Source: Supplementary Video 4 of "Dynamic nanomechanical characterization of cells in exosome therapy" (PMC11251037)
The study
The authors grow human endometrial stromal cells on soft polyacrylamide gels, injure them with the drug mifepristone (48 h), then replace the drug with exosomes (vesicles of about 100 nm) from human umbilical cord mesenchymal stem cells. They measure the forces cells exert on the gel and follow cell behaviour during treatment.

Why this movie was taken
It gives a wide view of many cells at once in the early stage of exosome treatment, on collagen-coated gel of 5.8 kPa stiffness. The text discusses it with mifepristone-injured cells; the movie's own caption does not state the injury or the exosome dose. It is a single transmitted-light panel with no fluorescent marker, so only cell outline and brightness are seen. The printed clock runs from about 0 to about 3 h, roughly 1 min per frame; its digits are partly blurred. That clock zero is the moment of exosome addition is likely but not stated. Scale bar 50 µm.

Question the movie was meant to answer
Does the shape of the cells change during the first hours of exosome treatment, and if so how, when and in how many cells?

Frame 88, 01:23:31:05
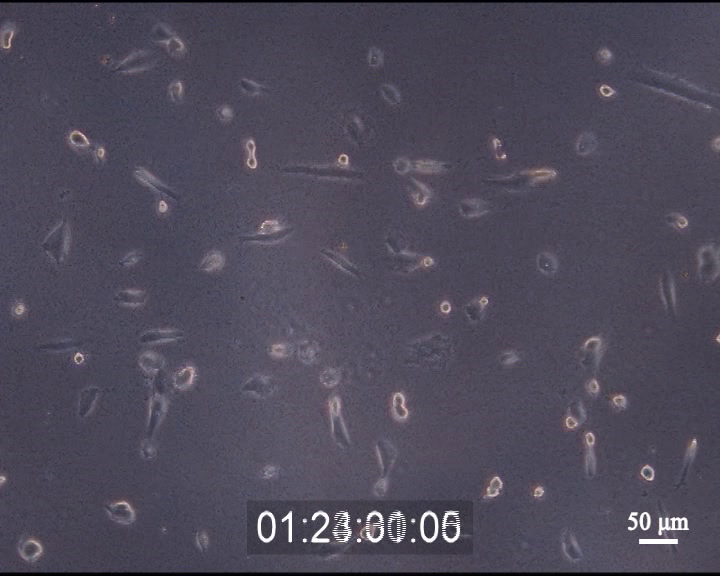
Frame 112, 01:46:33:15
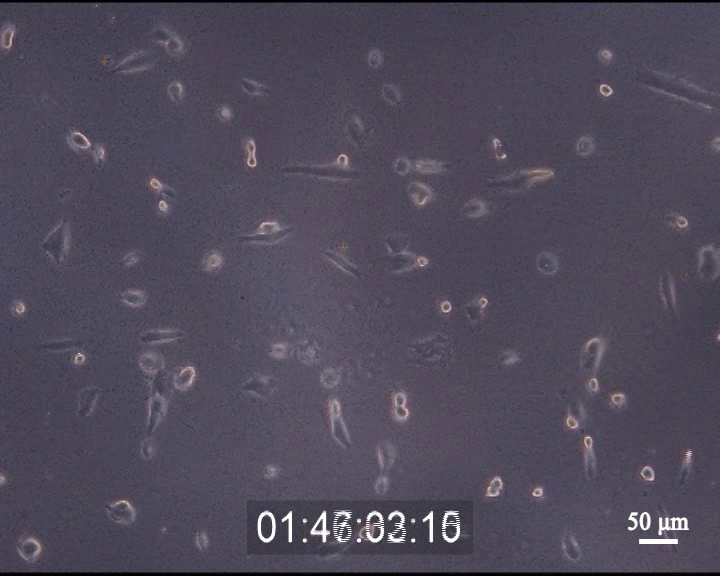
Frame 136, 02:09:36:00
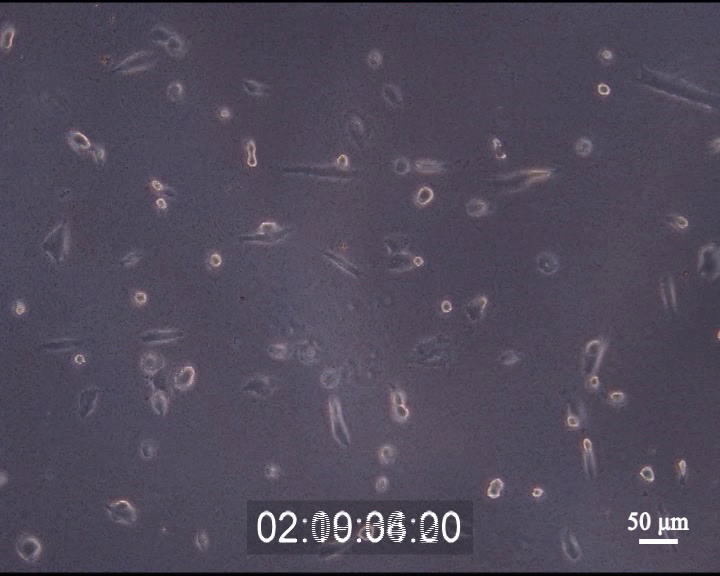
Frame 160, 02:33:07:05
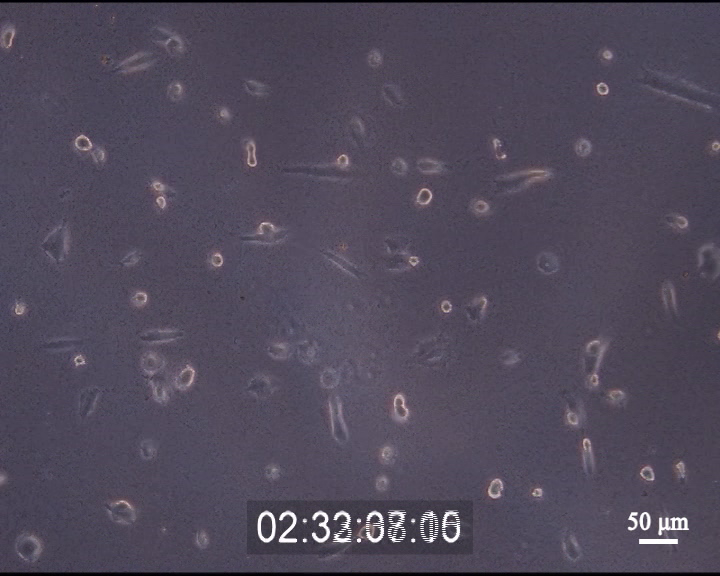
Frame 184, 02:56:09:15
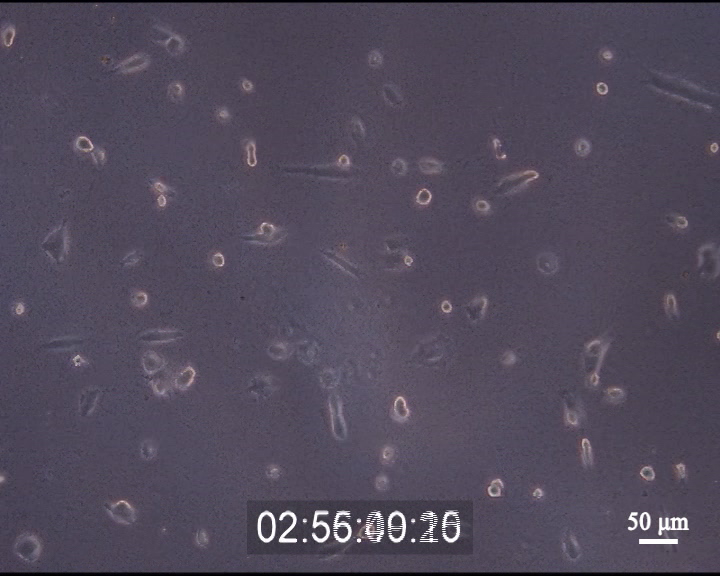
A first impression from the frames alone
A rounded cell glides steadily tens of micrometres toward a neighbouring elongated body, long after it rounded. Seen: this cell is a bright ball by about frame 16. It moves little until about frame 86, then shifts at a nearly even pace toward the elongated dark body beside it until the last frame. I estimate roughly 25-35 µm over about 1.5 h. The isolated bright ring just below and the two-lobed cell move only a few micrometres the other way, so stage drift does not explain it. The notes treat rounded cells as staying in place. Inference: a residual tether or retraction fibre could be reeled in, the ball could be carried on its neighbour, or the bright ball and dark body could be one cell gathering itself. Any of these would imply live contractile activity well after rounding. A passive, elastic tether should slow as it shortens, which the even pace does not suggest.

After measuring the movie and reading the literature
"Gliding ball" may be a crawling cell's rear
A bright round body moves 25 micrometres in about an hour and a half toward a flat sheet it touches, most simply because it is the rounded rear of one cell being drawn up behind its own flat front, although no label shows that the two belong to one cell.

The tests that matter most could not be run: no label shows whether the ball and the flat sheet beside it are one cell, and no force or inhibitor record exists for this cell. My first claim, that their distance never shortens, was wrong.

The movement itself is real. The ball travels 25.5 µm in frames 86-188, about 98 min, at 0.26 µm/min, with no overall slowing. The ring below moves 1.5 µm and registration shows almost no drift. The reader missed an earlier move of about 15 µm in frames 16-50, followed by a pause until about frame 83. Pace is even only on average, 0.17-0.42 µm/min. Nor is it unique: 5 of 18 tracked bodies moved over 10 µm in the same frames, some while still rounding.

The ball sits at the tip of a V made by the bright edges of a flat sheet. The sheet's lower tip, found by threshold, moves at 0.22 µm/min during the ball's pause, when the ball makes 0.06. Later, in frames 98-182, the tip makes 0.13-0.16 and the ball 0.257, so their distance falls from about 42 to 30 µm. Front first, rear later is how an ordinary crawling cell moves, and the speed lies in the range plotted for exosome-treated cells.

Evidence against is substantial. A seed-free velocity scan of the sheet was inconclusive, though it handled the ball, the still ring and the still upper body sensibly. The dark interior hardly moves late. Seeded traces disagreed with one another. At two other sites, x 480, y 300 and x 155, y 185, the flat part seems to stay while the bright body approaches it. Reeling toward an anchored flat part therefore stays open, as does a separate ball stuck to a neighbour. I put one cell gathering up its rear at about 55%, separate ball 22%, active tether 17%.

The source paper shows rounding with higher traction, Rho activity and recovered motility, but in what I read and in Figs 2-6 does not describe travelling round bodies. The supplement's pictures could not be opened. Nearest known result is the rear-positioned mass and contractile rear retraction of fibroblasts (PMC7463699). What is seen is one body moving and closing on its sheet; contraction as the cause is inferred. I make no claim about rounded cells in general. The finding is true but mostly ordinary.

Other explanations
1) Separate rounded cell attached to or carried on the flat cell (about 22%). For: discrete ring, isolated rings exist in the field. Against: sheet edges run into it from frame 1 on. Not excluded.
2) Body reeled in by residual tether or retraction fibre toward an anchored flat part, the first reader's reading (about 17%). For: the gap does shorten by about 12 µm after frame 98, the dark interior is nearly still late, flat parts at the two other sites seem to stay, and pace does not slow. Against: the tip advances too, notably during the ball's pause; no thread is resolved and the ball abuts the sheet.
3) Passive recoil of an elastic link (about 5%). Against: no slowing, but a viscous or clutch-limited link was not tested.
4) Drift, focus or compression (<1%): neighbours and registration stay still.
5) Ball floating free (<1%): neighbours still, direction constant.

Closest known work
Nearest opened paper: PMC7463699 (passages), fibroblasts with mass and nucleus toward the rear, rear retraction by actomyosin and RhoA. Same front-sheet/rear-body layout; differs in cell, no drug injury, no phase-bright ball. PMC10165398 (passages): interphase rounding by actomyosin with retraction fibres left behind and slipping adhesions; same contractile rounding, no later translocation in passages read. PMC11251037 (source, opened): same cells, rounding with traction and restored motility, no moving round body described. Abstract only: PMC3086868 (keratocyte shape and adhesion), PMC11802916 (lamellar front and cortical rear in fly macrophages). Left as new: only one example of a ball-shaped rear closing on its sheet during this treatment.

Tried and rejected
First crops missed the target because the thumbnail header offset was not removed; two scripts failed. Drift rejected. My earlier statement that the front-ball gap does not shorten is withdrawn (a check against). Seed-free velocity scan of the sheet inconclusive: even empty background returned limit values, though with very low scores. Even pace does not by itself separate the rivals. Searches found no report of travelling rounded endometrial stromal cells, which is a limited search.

※

### EXERCISE REQUIREMENTS
The line containing "Why this movie was taken" marks the end: copy exactly every line from the top of the data above down to it, that line included.

### OUTPUT
Source: Supplementary Video 4 of "Dynamic nanomechanical characterization of cells in exosome therapy" (PMC11251037)
The study
The authors grow human endometrial stromal cells on soft polyacrylamide gels, injure them with the drug mifepristone (48 h), then replace the drug with exosomes (vesicles of about 100 nm) from human umbilical cord mesenchymal stem cells. They measure the forces cells exert on the gel and follow cell behaviour during treatment.

Why this movie was taken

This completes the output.